Recent acts of intimidation against media representatives specializing in corruption cases are undermining the efforts of President Volodymyr Zelensky's government to implement the increased transparency reforms expected by the European Union. The home of journalist Yurii Nikolov, known for his investigations into the Ukrainian Ministry of Defense, was visited by men dressed in military fatigues who insulted and threatened him on January 14. Two days later, the investigative media website Bihus.Info was targeted when a compromising video, intended to discredit its journalists, was circulated on an anonymous Telegram channel.
Ukrainian civil society immediately took up these cases, calling on the country's government to strongly condemn the attacks on the journalists. "We urge the law enforcement agencies to take into account the seriousness of the situation and quickly identify those involved in organizing these persecutions and attacks on journalists, and to hold them to account," said Mediarukh, an association of leading Ukrainian media.
On Wednesday, the SBU opened a criminal investigation into the wiretapping and hidden video recording of the Bihus.Info site, assuring that "the transparent and unhindered work of independent and professional media is an important condition for the development of Ukraine as a democratic state." That evening, at the end of a day devoted to the World Economic Forum in Davos, Zelensky stated that "any pressure on journalists [was] unacceptable."
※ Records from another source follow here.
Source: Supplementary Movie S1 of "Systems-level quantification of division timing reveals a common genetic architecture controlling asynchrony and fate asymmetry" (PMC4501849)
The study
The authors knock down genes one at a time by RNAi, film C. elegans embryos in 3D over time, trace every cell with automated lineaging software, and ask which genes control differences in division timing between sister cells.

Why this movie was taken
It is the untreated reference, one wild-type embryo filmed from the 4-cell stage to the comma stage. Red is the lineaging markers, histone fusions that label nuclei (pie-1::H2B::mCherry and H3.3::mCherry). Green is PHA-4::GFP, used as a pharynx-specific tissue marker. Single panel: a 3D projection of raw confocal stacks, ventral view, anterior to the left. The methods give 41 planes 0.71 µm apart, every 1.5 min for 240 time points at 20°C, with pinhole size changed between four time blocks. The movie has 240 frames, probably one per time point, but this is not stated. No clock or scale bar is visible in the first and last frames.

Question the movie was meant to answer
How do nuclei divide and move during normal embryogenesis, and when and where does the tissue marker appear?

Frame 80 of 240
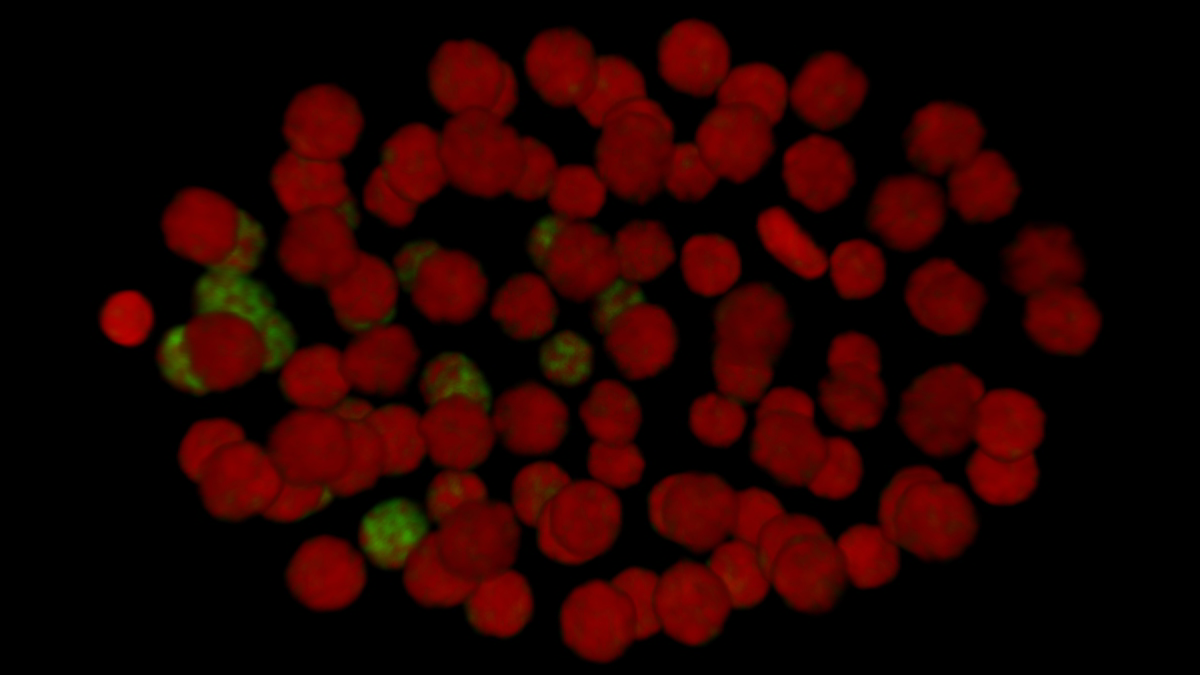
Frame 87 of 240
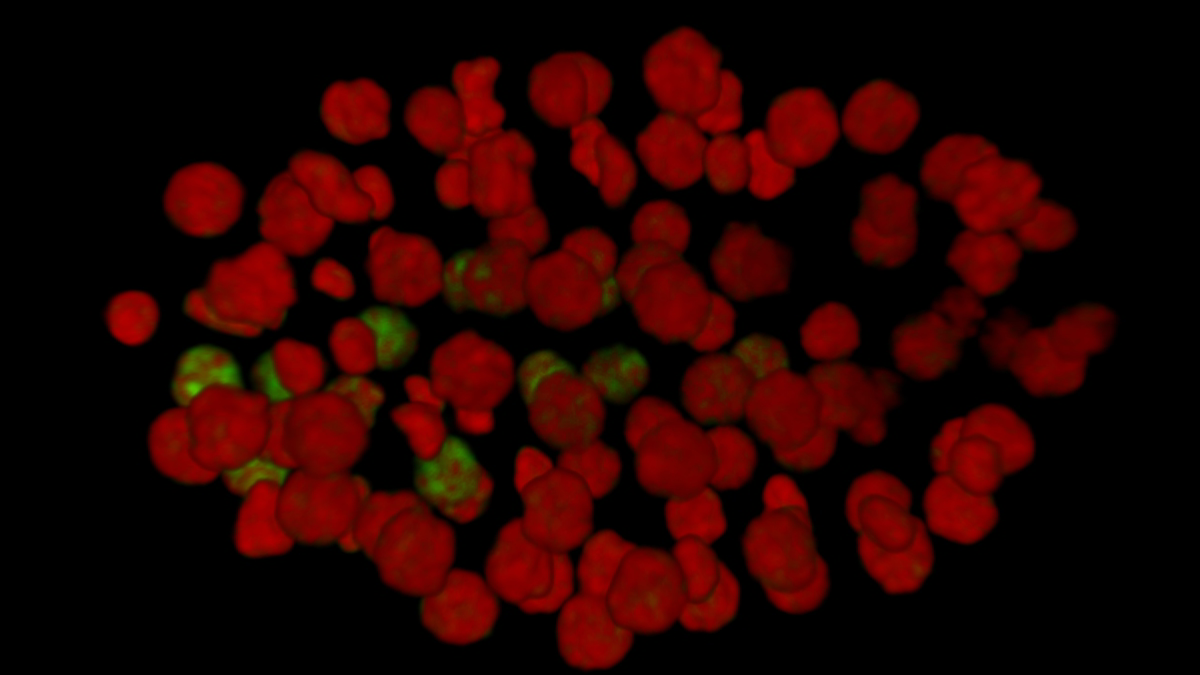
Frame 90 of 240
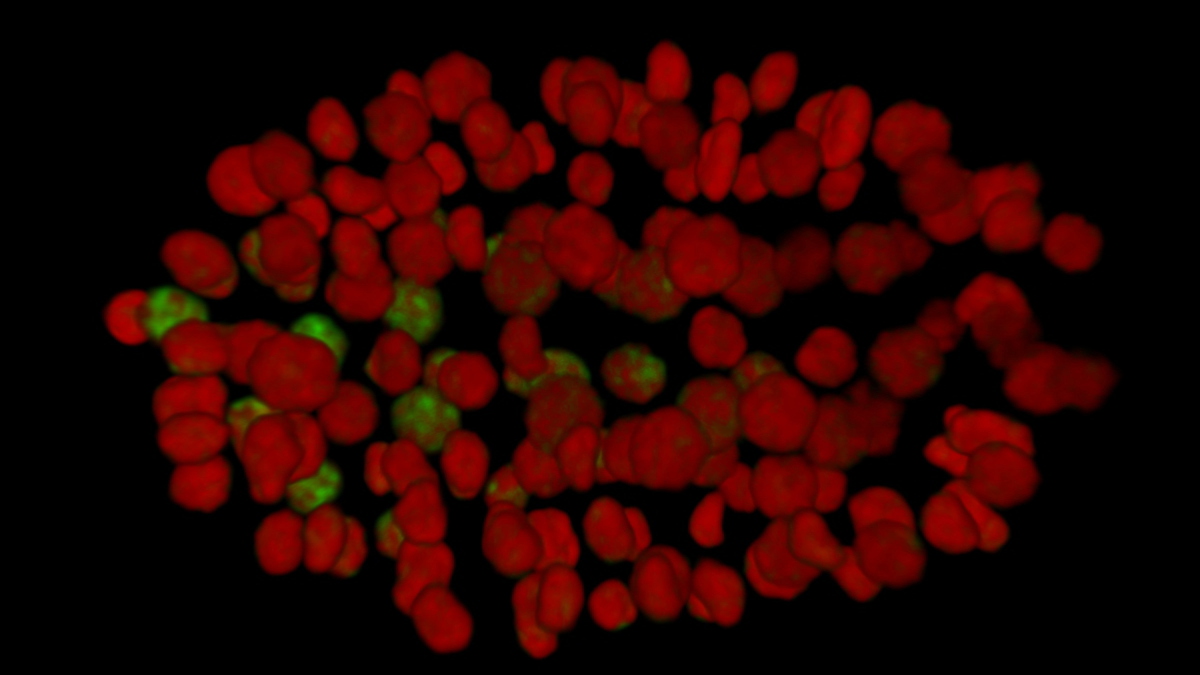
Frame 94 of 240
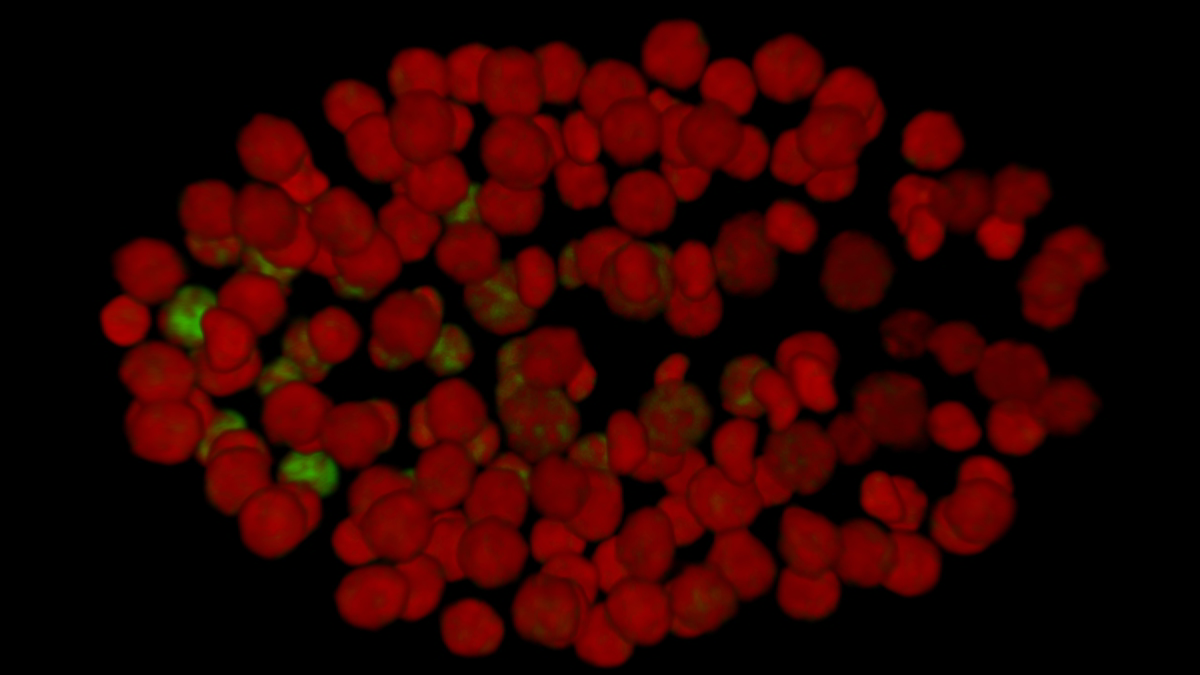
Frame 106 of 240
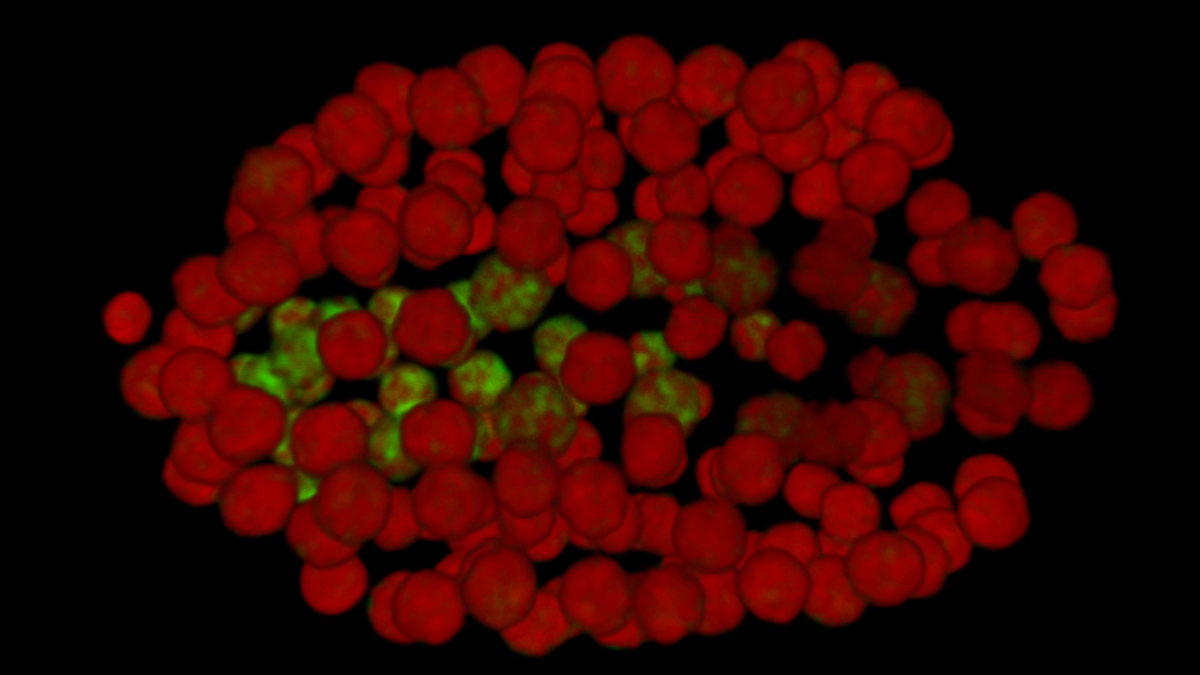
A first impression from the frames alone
The same rear, one-sided gut precursor seems to divide last in two successive E rounds. At frame 76 three large central nuclei, probably E cells, are condensing, while the rear one on the upper flank is still large and smooth. A plate is there at frame 80, about four frames later. At the next E round, frame 131 shows the rear upper PHA-4::GFP nucleus still large while nearly all other gut precursors have been replaced by small daughters. This may be a left-right timing difference between equivalent E cells that is inherited through one cycle, rather than random jitter. The study asks about division-timing differences between sisters, and left-right homologues in a supposedly symmetric organ are a related case. Lineage identity and continuity between the two laggards are inferred from position only.

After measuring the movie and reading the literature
Two mirror-image gut cells fall out of step
In the one normal worm embryo filmed, one of two mirror-image rear gut precursors divides about 4.5 minutes after the other and both of its daughters are still 4.5-6 minutes behind their counterparts, but the authors' averages over 91 embryos show no consistent delay on that side, so this is probably ordinary embryo-to-embryo variation.

What is missing comes first: I had one embryo and no per-embryo lineage table, so neither the cause of the lag nor its inheritance as a rule could be tested.

The worm gut comes from one cell, E, whose descendants form paired left and right rows. The first reader saw the rear upper member divide last in two successive rounds. In the pixels this holds, in 1 of 1 embryo.

The rear E2 cell produces an upper and a lower daughter at frame 49. The lower one is in metaphase at 77 together with the two forward E4 cells; the upper is a plate only at 80. A bright neighbour, probably P4, divides earlier, at 74-75. One daughter of the late plate can be followed to the rear upper PHA-4::GFP nucleus; its sister was partly hidden, and the lower pair is assigned by position. In the next round rear lower enters mitosis at 129 and rear upper at 133; the pair in front at 126 and 129. Both daughters (2 of 2) are thus 3-4 frames behind, as at birth, with nearly equal intervals: 49 and 53 frames above, 49 and 52 below. Posterior-last within each sister pair is normal (Table S6).

Is this a left-right rule? The evidence is against it. The forward upper E8 cell is about four frames early, not late. In the mean of 91 embryos Ep's daughters divide together, and the right cells are later by 3-4 min in the next round (digitised). The single tree in Figure 3A also has right later. The legend makes our late flank the left; AB sister positions agree (inferred). A mirrored view would fit the E8 sign but not the E4 lag.

Three results weaken even a simple 'inherited delay'. The mean gap grows in the second cycle, so equal intervals are not typical. In Figure 3A one daughter pair keeps the gap and the other widens it. Here the forward pair opened its gap in the second cycle. Moreover, the upper cell may not be the odd one: Ep cells normally divide about 5 min after Ea cells, as it does, whereas the lower one divided with them.

A left-sided Notch signal acts here (PMC4817974), but no test connects it to timing. I conclude that this is most likely ordinary variation in the most variable lineage plotted. What is left as new is one embryo's uncorrected gap. The authors' 91 lineages could decide whether such gaps correlate between mother and daughters.

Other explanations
(1) Mirrored projection, upper = right: then the sign agrees with the mean for Ep's daughters at E8 (+3 to 4 min). Against: the mean E4 lag is 0; the forward pair would reverse its mean; legend. About 15%.
(2) Fixed left delay, for example left-sided LIN-12/Notch to REF-1 at E4-early E8 (PMC4817974). For: stage, and side if upper = left. Against: no left delay in the 91-embryo mean; forward upper cell is early. Not tested by perturbation here. About 5%.
(3) Local effect on one rear cell (volume, contact with P4 or its daughters). Not tested: no membranes or depth. It would be a cause of the variation, not a separate outcome. 
(4) Frame-80 plate is not an E cell, or a swap during overlap at 54-57. Against: the bright neighbour divides at 74-75 and a daughter of the plate becomes GFP-positive in the gut row. About 7%.
(5) Imaging or display artefact. Against: red plates and green dispersal agree; no repeated frames. About 1-3%.

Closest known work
Nearest: PMC4501849 (source, opened). Same cells and strain type, mean timing, SD and anterior-posterior sister asynchrony. Left as new: only that one embryo keeps a rear left-right gap over two rounds. PMC4817974 (opened, passages): left-sided LIN-12/Notch/REF-1 at E4-E8, later asymmetric packing and rotation; the passages read gave no division-timing difference. PMC4152275 (opened, passages): long Ea/Ep cycles through wee-1.1, not left-right. PMC10763962, PMC10070942 (abstracts in search only): variability of lineages and cell form. Searches 23, 24, 28, 34, 35 showed no title or abstract opening reporting this lag; that is not proof of absence.

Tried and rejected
P4 as the frame-80 plate (its bright neighbour divides at 74-75). Extra slowing in the second cycle (intervals equal to 0-1 frame). Delay of the whole upper flank (forward upper E8 cell early). Duplicate frames or gain step as cause. Replication in Movie S2 (cells not named). The green disc measure fails where red nuclei cover the gut, so the covered second-from-rear upper cell is timed from images only. The first-row E8 pair at the front was not timed on the upper side. Not run or not possible: correlation over embryos, perturbation, depth, volume.

This double affair, which triggered a major scandal in the country, began on Sunday when men dressed as soldiers showed up at Nikolov's home. The author of an investigation that caused an upheaval in the Ministry of Defense, was not at home when the men tried to break in. It was his elderly mother who called to tell him that they were trying to open the door while shouting his name. On his return, the journalist found papers inscribed with the words "provocateur" and "Kremlin's whore."
Two days later, a video posted on an anonymous Telegram channel showed employees of Bihus.Info taking drugs in a hotel complex on the outskirts of Kyiv on New Year's Eve. Snippets of telephone conversations were also broadcast. According to the editor-in-chief of the website specializing in corruption, this is proof that the company's employees had been bugged for at least a year. "This is systematic, long-term surveillance and harassment aimed at discrediting the team's work," said Maksym Opanasenko in an interview with the media nv.ua.